▸ **Working data**
►
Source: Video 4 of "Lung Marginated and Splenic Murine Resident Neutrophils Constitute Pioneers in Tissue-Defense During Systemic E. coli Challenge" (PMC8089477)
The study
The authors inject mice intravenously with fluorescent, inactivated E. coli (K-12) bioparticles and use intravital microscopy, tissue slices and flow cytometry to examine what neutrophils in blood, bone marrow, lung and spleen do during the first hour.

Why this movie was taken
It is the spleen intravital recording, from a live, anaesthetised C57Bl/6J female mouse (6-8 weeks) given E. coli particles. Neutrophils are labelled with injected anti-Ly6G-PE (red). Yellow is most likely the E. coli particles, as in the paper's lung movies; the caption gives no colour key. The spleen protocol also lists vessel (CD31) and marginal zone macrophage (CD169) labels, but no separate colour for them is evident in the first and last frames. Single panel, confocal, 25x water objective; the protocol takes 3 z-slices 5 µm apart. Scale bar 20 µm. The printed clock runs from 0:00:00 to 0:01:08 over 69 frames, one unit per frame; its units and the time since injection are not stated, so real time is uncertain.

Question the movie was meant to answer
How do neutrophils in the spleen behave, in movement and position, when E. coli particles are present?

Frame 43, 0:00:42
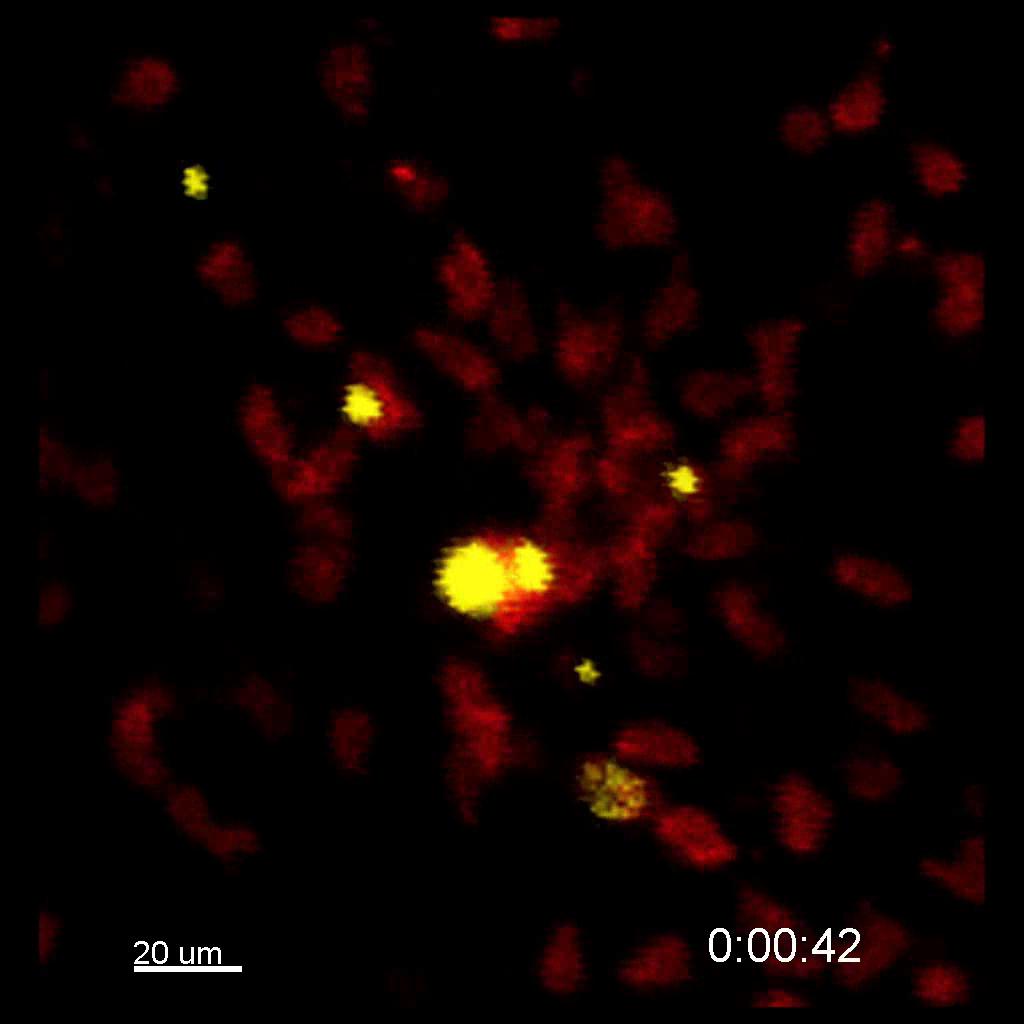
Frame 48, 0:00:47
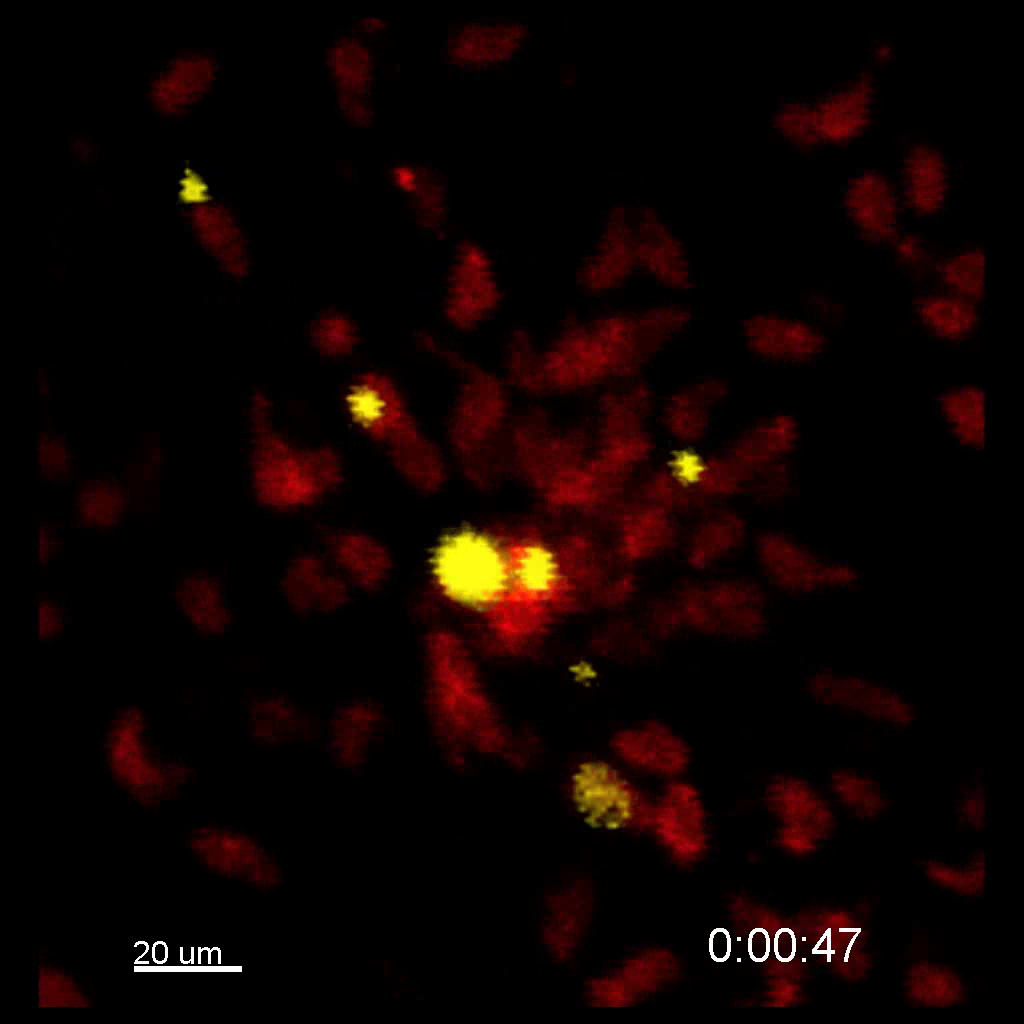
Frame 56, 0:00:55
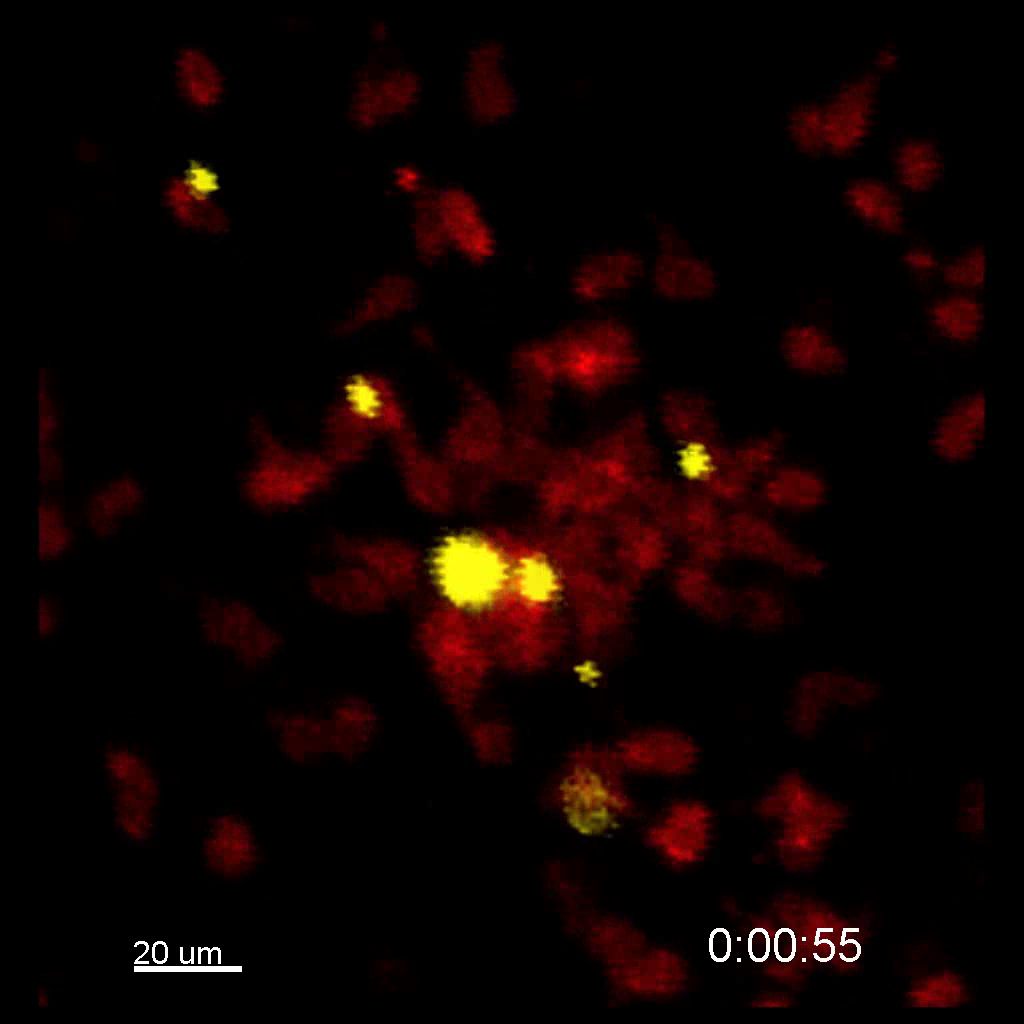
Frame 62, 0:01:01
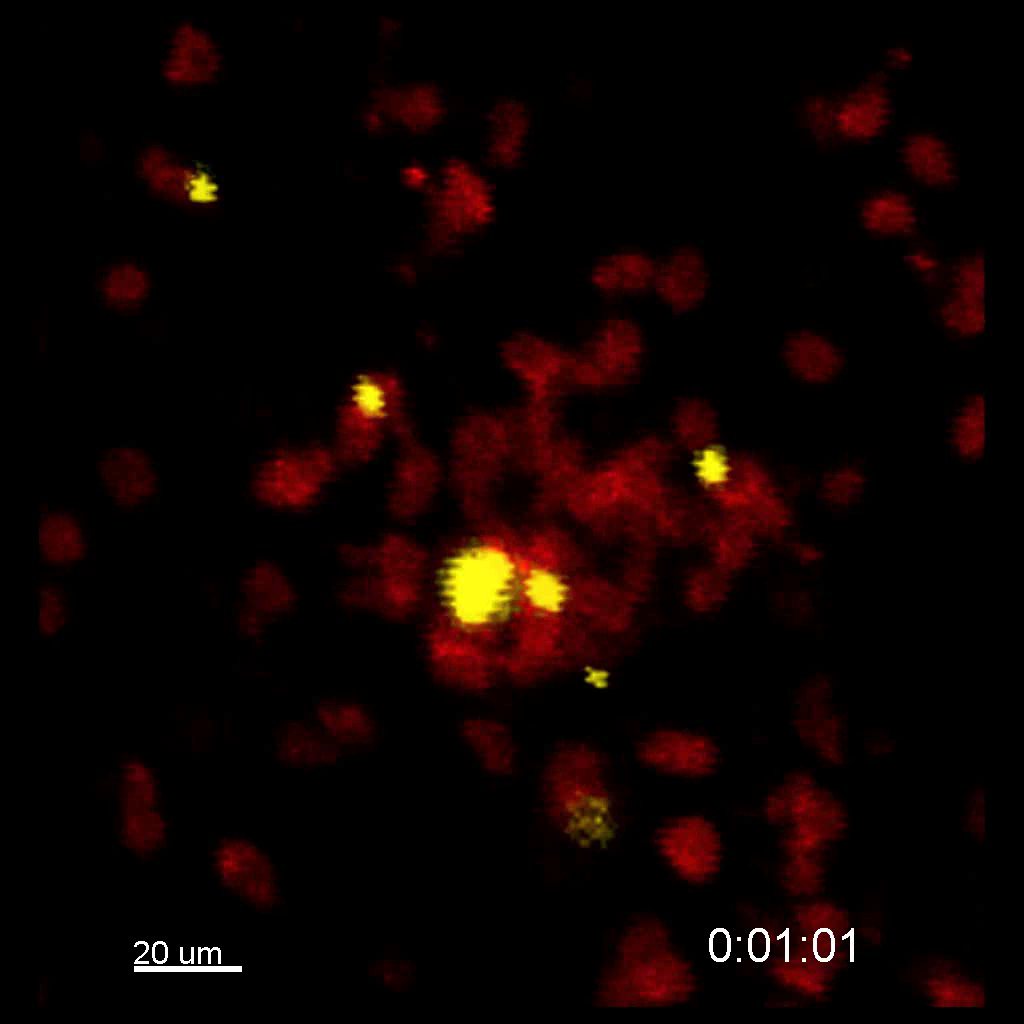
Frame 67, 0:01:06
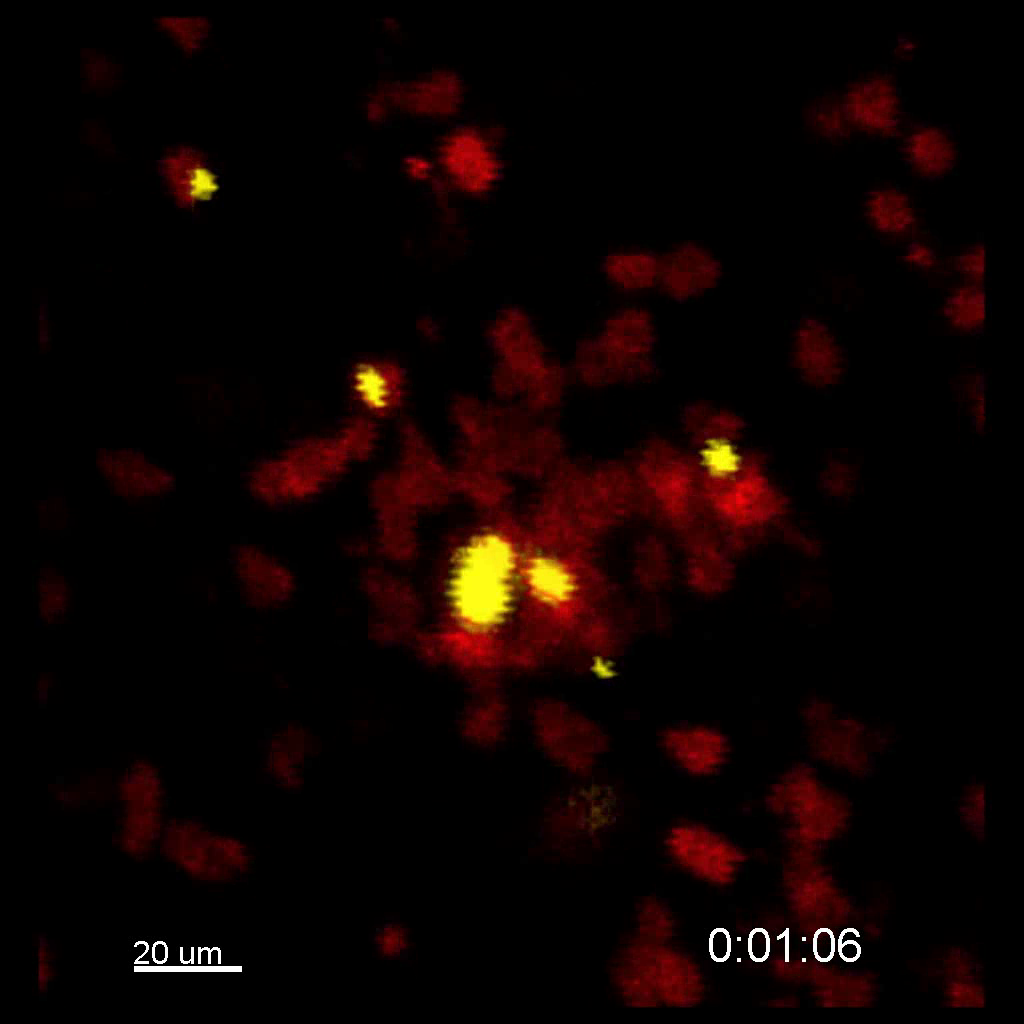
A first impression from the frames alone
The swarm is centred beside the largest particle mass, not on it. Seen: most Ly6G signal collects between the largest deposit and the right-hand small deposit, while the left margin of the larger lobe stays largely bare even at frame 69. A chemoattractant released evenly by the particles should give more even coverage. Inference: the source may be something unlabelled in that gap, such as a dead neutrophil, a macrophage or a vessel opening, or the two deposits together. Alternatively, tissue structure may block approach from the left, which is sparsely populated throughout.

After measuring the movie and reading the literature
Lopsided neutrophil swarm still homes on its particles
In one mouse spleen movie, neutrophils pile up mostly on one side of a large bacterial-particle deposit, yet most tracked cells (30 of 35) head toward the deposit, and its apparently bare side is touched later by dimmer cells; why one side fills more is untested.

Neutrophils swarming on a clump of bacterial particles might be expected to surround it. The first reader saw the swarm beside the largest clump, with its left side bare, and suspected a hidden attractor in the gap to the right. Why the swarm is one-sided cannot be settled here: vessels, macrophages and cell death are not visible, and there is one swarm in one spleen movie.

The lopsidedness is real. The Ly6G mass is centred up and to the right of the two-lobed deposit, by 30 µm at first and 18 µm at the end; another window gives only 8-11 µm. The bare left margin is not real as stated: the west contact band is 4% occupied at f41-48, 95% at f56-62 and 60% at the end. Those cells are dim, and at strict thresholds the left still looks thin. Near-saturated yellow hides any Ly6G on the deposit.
◄
Lines that hold the word "real" are the ones to copy from the entries above.

▸ **Response**
It is the spleen intravital recording, from a live, anaesthetised C57Bl/6J female mouse (6-8 weeks) given E. coli particles. Neutrophils are labelled with injected anti-Ly6G-PE (red). Yellow is most likely the E. coli particles, as in the paper's lung movies; the caption gives no colour key. The spleen protocol also lists vessel (CD31) and marginal zone macrophage (CD169) labels, but no separate colour for them is evident in the first and last frames. Single panel, confocal, 25x water objective; the protocol takes 3 z-slices 5 µm apart. Scale bar 20 µm. The printed clock runs from 0:00:00 to 0:01:08 over 69 frames, one unit per frame; its units and the time since injection are not stated, so real time is uncertain.
The lopsidedness is real. The Ly6G mass is centred up and to the right of the two-lobed deposit, by 30 µm at first and 18 µm at the end; another window gives only 8-11 µm. The bare left margin is not real as stated: the west contact band is 4% occupied at f41-48, 95% at f56-62 and 60% at the end. Those cells are dim, and at strict thresholds the left still looks thin. Near-saturated yellow hides any Ly6G on the deposit.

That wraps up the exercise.